Start of Supplied material
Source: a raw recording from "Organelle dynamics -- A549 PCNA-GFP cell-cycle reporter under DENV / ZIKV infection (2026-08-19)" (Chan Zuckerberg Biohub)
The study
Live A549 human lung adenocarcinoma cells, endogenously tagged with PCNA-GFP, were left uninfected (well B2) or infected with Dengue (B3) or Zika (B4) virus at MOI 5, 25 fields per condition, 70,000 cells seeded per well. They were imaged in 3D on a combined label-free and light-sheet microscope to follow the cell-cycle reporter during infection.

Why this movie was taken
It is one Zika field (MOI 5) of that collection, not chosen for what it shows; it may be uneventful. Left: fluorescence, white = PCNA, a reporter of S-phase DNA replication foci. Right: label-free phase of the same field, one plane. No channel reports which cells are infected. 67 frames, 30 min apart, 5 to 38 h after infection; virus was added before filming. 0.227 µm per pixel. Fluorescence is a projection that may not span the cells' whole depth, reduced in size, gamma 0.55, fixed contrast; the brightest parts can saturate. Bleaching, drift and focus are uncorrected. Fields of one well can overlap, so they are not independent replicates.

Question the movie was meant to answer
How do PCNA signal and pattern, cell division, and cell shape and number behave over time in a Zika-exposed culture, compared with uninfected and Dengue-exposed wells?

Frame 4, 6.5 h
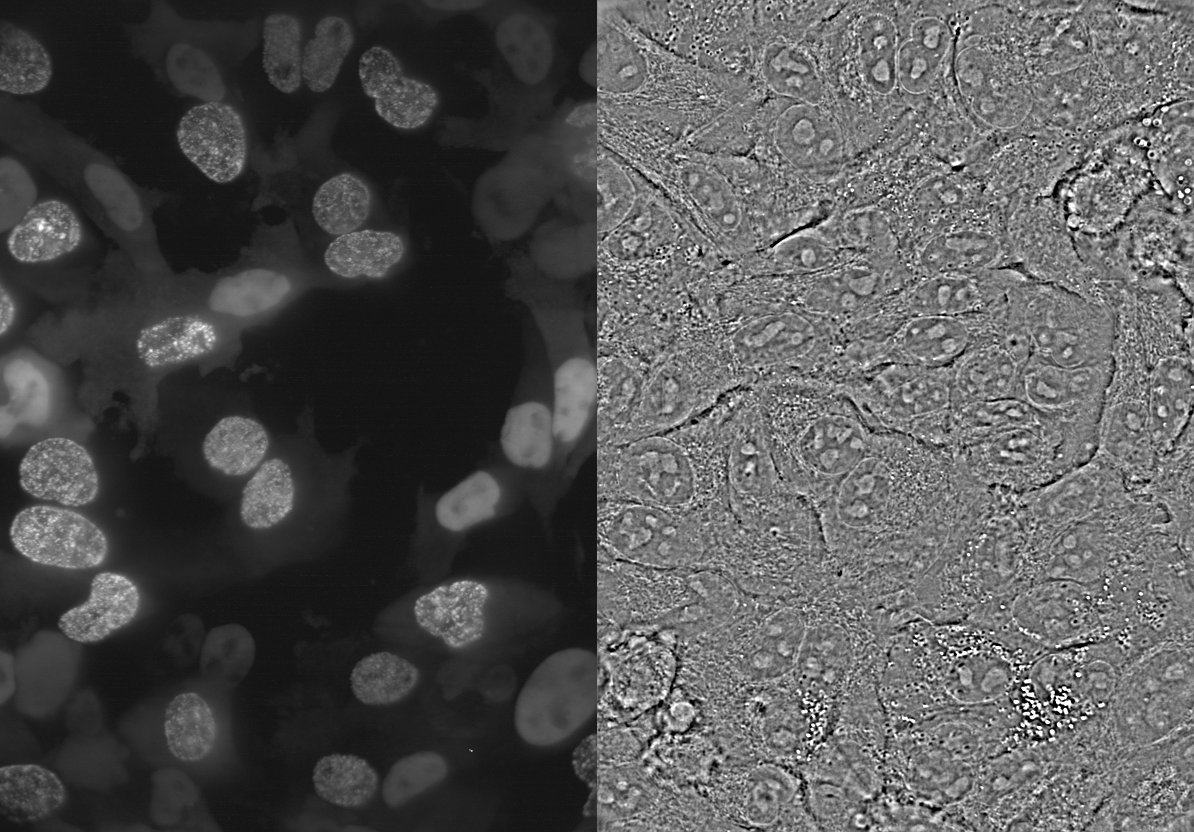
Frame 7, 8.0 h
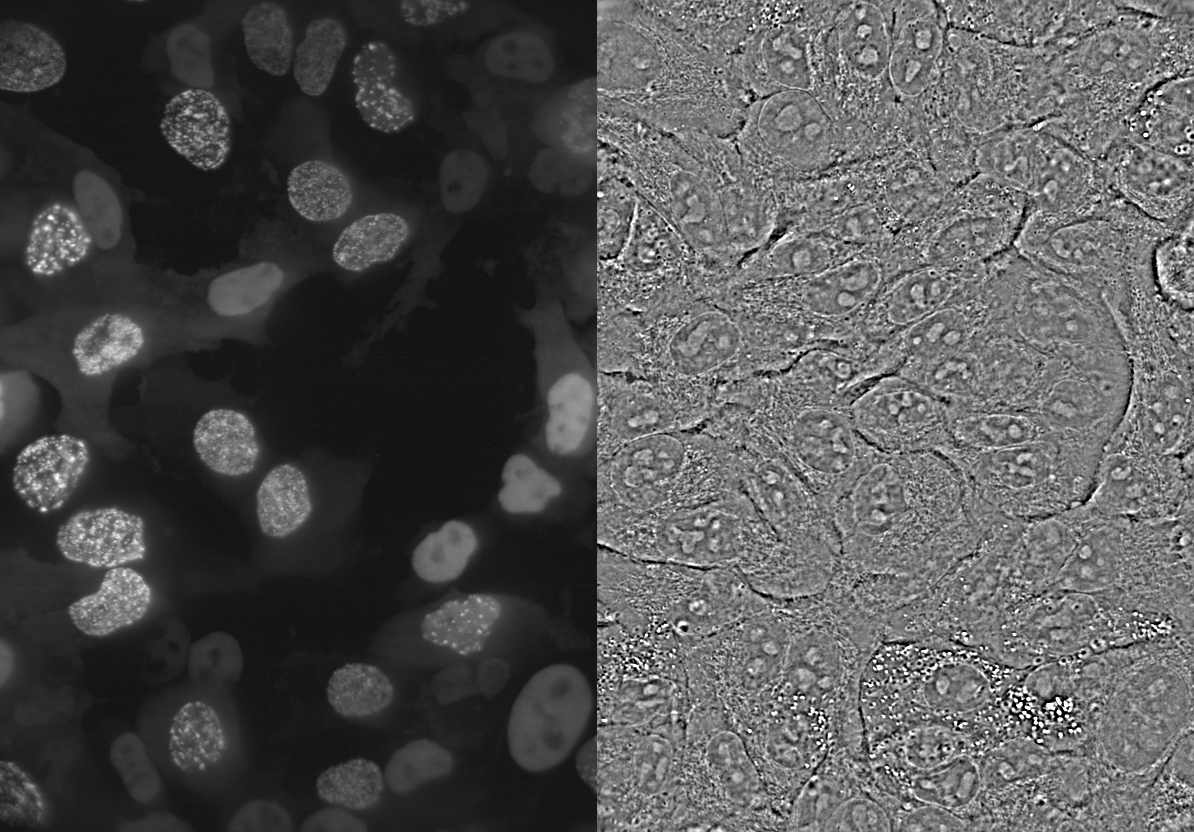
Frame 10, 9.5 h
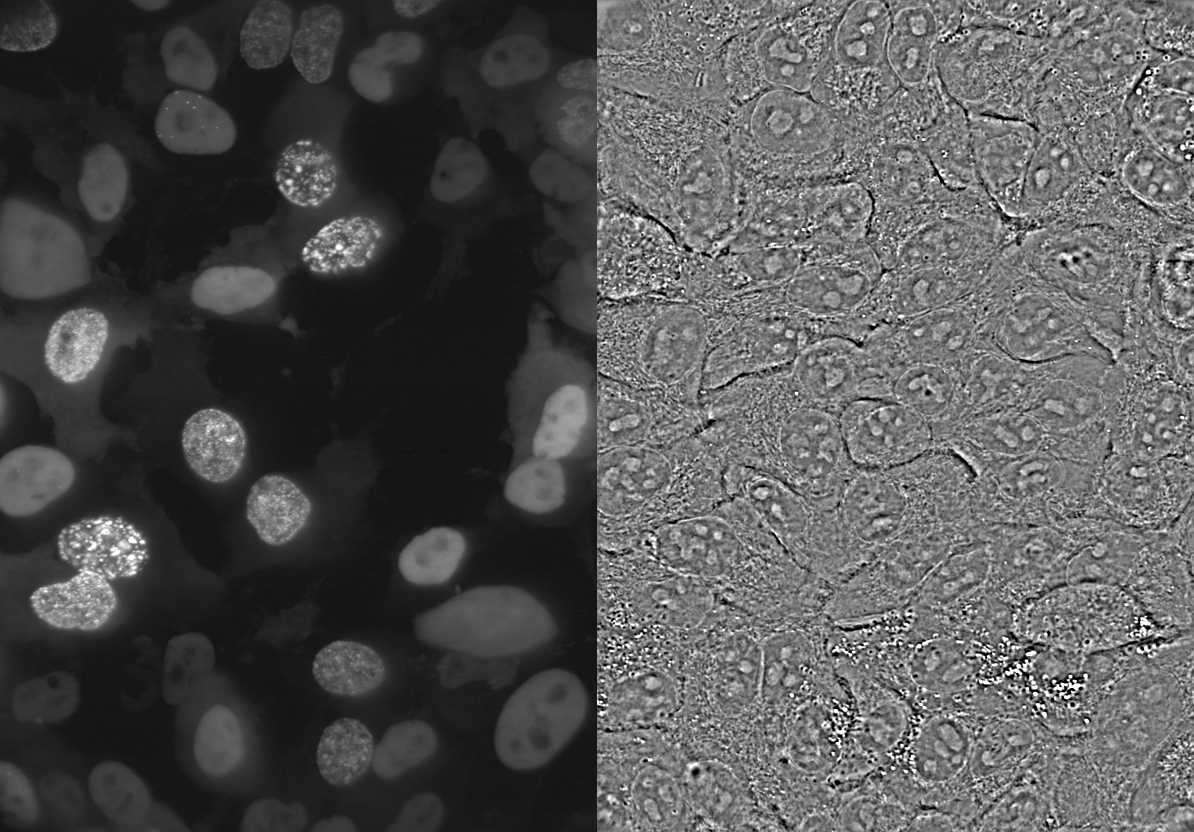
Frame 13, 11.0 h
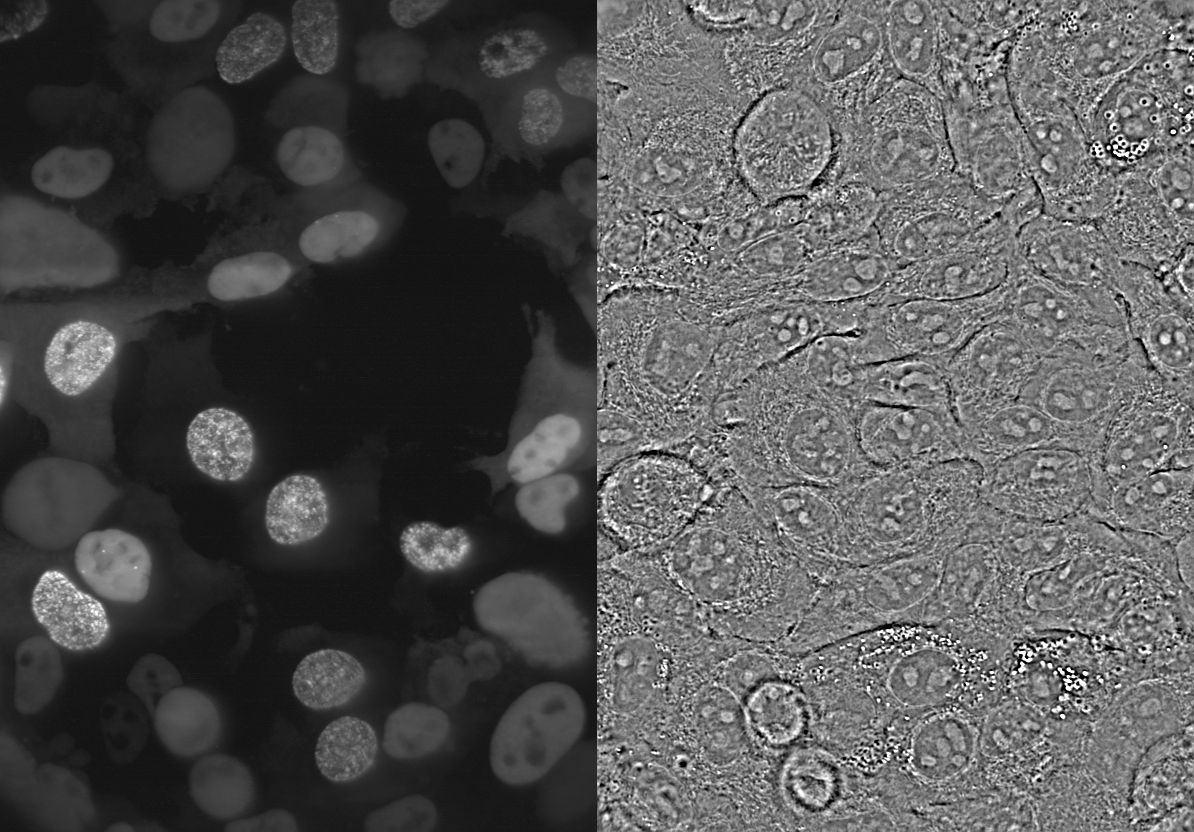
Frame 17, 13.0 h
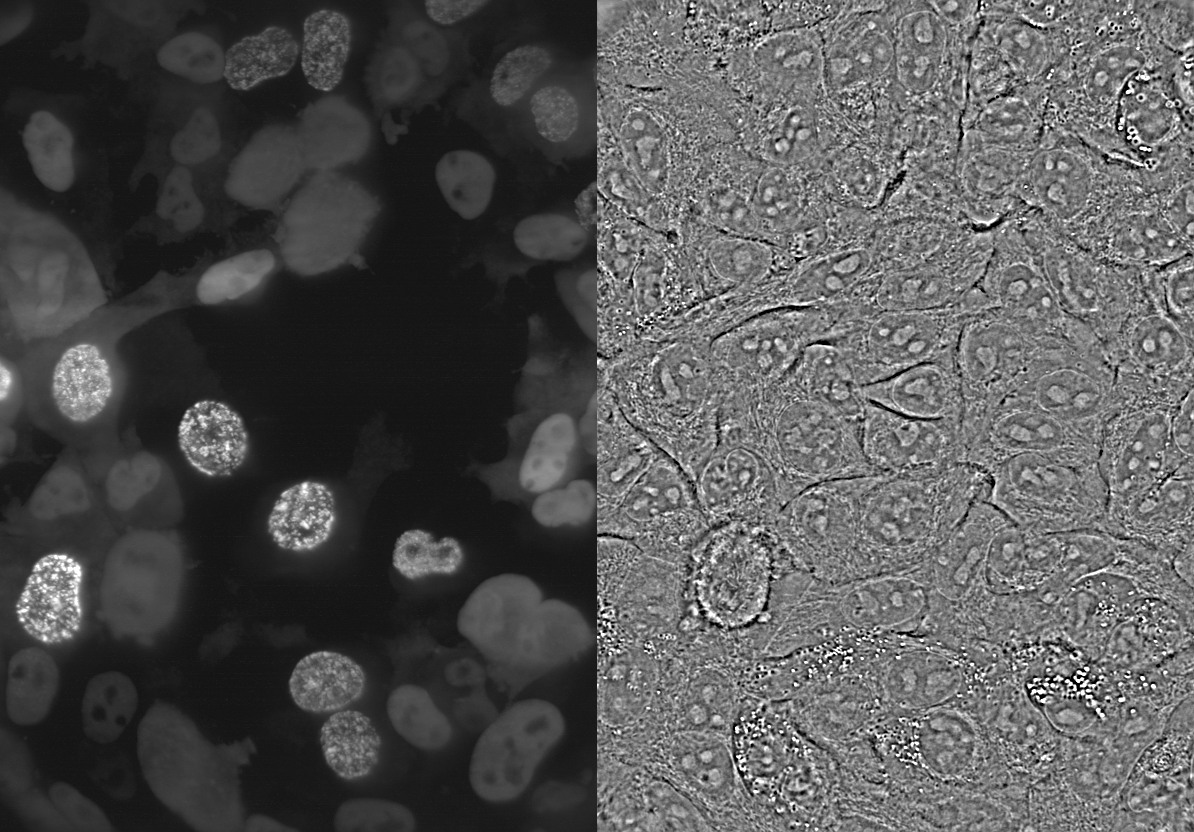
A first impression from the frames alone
Two replicating cells both die about 11 h after PCNA loading, while each smooth neighbour survives. Seen: one nucleus gains foci at 6.5 h, stays densely focal and becomes a compact bright body at 17.5 h. Another gains foci at 24.5 h, appears narrower by 35.0 h and is gone by 36.0 h, with fragments noted at 35.5 h. Both die before the sparse-spot collapse shown by cells that complete S. The adjacent smooth nucleus outlives each of them. Inferred: a cell may fail at a particular stage of a prolonged S phase, for example through fork exhaustion or failure in late-replicating DNA, rather than at a fixed time after virus addition. Two cases may be coincidence, and infection status is unknown.

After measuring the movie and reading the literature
Some virus-exposed cells die while copying DNA
In one Zika-exposed field, 2 of 23 cells seen to start copying their DNA died 11 hours later, but across two Zika fields 9 of 35 such cells died anywhere from 3.5 to 16 hours after starting, so the matching times may well be chance.

Two of 23 cells seen to enter S phase in this Zika-exposed field died with replication foci still present, each 11.0 h after foci appeared. One is focal at 17.0 h and a shrunken bright body at 17.5 h; the other is intact at 35.0 h and in pieces at 35.5 h. Projection, gamma or excerpting did not create these deaths: blebbing appears in the separate single-plane phase image, and every frame was viewed around each event. Projection, saturation and 30-min sampling do limit foci contrast and shift onset by up to about half an hour.

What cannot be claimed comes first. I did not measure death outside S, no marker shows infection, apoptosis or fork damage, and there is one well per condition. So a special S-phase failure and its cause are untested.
End of Supplied material
## Required work
The records above should be reproduced exactly, with the pictures omitted.

## Exercise result
Source: a raw recording from "Organelle dynamics -- A549 PCNA-GFP cell-cycle reporter under DENV / ZIKV infection (2026-08-19)" (Chan Zuckerberg Biohub)
The study
Live A549 human lung adenocarcinoma cells, endogenously tagged with PCNA-GFP, were left uninfected (well B2) or infected with Dengue (B3) or Zika (B4) virus at MOI 5, 25 fields per condition, 70,000 cells seeded per well. They were imaged in 3D on a combined label-free and light-sheet microscope to follow the cell-cycle reporter during infection.

Why this movie was taken
It is one Zika field (MOI 5) of that collection, not chosen for what it shows; it may be uneventful. Left: fluorescence, white = PCNA, a reporter of S-phase DNA replication foci. Right: label-free phase of the same field, one plane. No channel reports which cells are infected. 67 frames, 30 min apart, 5 to 38 h after infection; virus was added before filming. 0.227 µm per pixel. Fluorescence is a projection that may not span the cells' whole depth, reduced in size, gamma 0.55, fixed contrast; the brightest parts can saturate. Bleaching, drift and focus are uncorrected. Fields of one well can overlap, so they are not independent replicates.

Question the movie was meant to answer
How do PCNA signal and pattern, cell division, and cell shape and number behave over time in a Zika-exposed culture, compared with uninfected and Dengue-exposed wells?

Frame 4, 6.5 h
Frame 7, 8.0 h
Frame 10, 9.5 h
Frame 13, 11.0 h
Frame 17, 13.0 h
A first impression from the frames alone
Two replicating cells both die about 11 h after PCNA loading, while each smooth neighbour survives. Seen: one nucleus gains foci at 6.5 h, stays densely focal and becomes a compact bright body at 17.5 h. Another gains foci at 24.5 h, appears narrower by 35.0 h and is gone by 36.0 h, with fragments noted at 35.5 h. Both die before the sparse-spot collapse shown by cells that complete S. The adjacent smooth nucleus outlives each of them. Inferred: a cell may fail at a particular stage of a prolonged S phase, for example through fork exhaustion or failure in late-replicating DNA, rather than at a fixed time after virus addition. Two cases may be coincidence, and infection status is unknown.

After measuring the movie and reading the literature
Some virus-exposed cells die while copying DNA
In one Zika-exposed field, 2 of 23 cells seen to start copying their DNA died 11 hours later, but across two Zika fields 9 of 35 such cells died anywhere from 3.5 to 16 hours after starting, so the matching times may well be chance.

Two of 23 cells seen to enter S phase in this Zika-exposed field died with replication foci still present, each 11.0 h after foci appeared. One is focal at 17.0 h and a shrunken bright body at 17.5 h; the other is intact at 35.0 h and in pieces at 35.5 h. Projection, gamma or excerpting did not create these deaths: blebbing appears in the separate single-plane phase image, and every frame was viewed around each event. Projection, saturation and 30-min sampling do limit foci contrast and shift onset by up to about half an hour.

What cannot be claimed comes first. I did not measure death outside S, no marker shows infection, apoptosis or fork damage, and there is one well per condition. So a special S-phase failure and its cause are untested.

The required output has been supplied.